_Exercise instructions_.
Lines in which "taken" appears should be pulled from the data below.

_Data supplied_.

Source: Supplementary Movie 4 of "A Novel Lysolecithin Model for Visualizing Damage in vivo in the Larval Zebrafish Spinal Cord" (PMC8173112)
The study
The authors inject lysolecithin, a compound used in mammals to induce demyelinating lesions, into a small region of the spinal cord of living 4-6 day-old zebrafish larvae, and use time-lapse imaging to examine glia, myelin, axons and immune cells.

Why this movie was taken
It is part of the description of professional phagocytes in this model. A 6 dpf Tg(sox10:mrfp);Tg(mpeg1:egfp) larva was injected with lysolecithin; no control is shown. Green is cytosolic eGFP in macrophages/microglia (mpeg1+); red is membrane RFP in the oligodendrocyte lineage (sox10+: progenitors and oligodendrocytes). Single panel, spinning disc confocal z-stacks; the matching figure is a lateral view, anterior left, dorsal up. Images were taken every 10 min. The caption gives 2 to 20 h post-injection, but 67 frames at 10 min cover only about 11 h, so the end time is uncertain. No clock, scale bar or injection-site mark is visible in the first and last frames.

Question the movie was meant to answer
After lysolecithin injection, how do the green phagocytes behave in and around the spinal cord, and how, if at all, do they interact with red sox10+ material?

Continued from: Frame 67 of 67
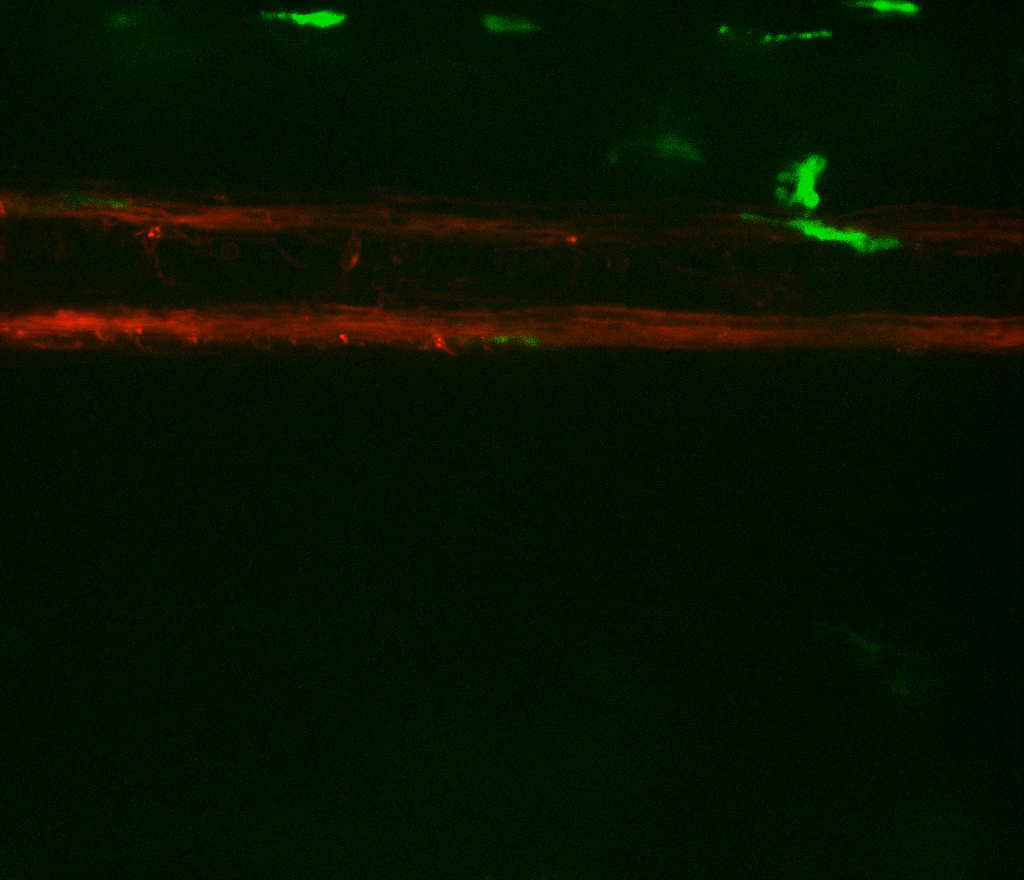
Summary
Oligodendrocytes myelinate the cord's two axon tracts, while mpeg1+ phagocytes survey tissue and clear debris. Times run from movie start, about 2 h after injection. At the outset, phagocytes already clustered over one stretch of dorsal cord, the probable injection site, so most of the initial recruitment was missed. By 40 min a surface cell held a round, GFP-poor compartment filled with diffuse sox10+ signal; by about 2 h 20 min this had narrowed by about a quarter and brightened more than twofold, as a maturing phagosome would, and it stayed visible until about 8 h 30 min. Between about 2 and 5 h, phagocytes extended and retracted processes, crossed the tract and probed deeper cord. A dim cell shuttled along the dorsal axons for over 10 h with sox10+ puncta inside it. Around 8 h, several phagocytes converged on the site. At 11 h, one remained on the surface and another among the axons. The population turned over rather than simply growing or dispersing. Both tracts persisted while sox10+ signal declined gradually throughout.

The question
The movie answers most of this. Phagocyte behaviour is clear: cells cluster dorsally (frame 1), enter and travel along the tract (14, 32), exchange contacts (50) and persist at the site (67). Uptake of sox10+ material is very probable. A sox10+ body sat inside a surface cell, clear of the tract, from frame 5 to about 52 and condensed early on, and puncta moved with the dim cell until about frame 63 while nearby spots stayed fixed. Contact did not always bring removal: one punctum survived apparent contact at frame 55. The moment of engulfment and complete digestion were not captured. Without a control, the movie cannot separate lysolecithin damage from needle injury, nor show that cargo was myelin.

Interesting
1. The dim cell shuttles along dorsal axons, whereas brighter cells enter and leave. About 30% of microglia patrol up and down the uninjured larval cord (PMC4553390), so shuttling alone need not be an injury response. The dim cell could be resident microglia and the others recruited macrophages, but brightness also reflects depth, reporter level and display scaling. I am confident of the movement and unsure of identity. Photoconverting cells before injection, with a microglial marker such as 4C4, would test this.

2. Passing phagocytes leave some sox10+ puncta in place. These may be living cell parts or debris lacking "eat-me" signals. Persistence is fairly clear, selectivity is a guess. Annexin V labelling for exposed phosphatidylserine and a pH-sensitive cargo reporter, imaged in 3D, could distinguish these possibilities.

3. The surface cell's sox10+ body condensed within about 2 h, yet remained visible for about 5 to 6 h more, even as bleaching dimmed the tract. Membrane cargo may be slow to digest, or the RFP itself may resist degradation, so I am confident of persistence and unsure of cause. Following a lysosomal reporter together with a myelin-specific marker, in lysolecithin- and vehicle-injected siblings, would test whether acidification or cargo type sets the pace.

_Exercise result_.
Why this movie was taken
It is part of the description of professional phagocytes in this model. A 6 dpf Tg(sox10:mrfp);Tg(mpeg1:egfp) larva was injected with lysolecithin; no control is shown. Green is cytosolic eGFP in macrophages/microglia (mpeg1+); red is membrane RFP in the oligodendrocyte lineage (sox10+: progenitors and oligodendrocytes). Single panel, spinning disc confocal z-stacks; the matching figure is a lateral view, anterior left, dorsal up. Images were taken every 10 min. The caption gives 2 to 20 h post-injection, but 67 frames at 10 min cover only about 11 h, so the end time is uncertain. No clock, scale bar or injection-site mark is visible in the first and last frames.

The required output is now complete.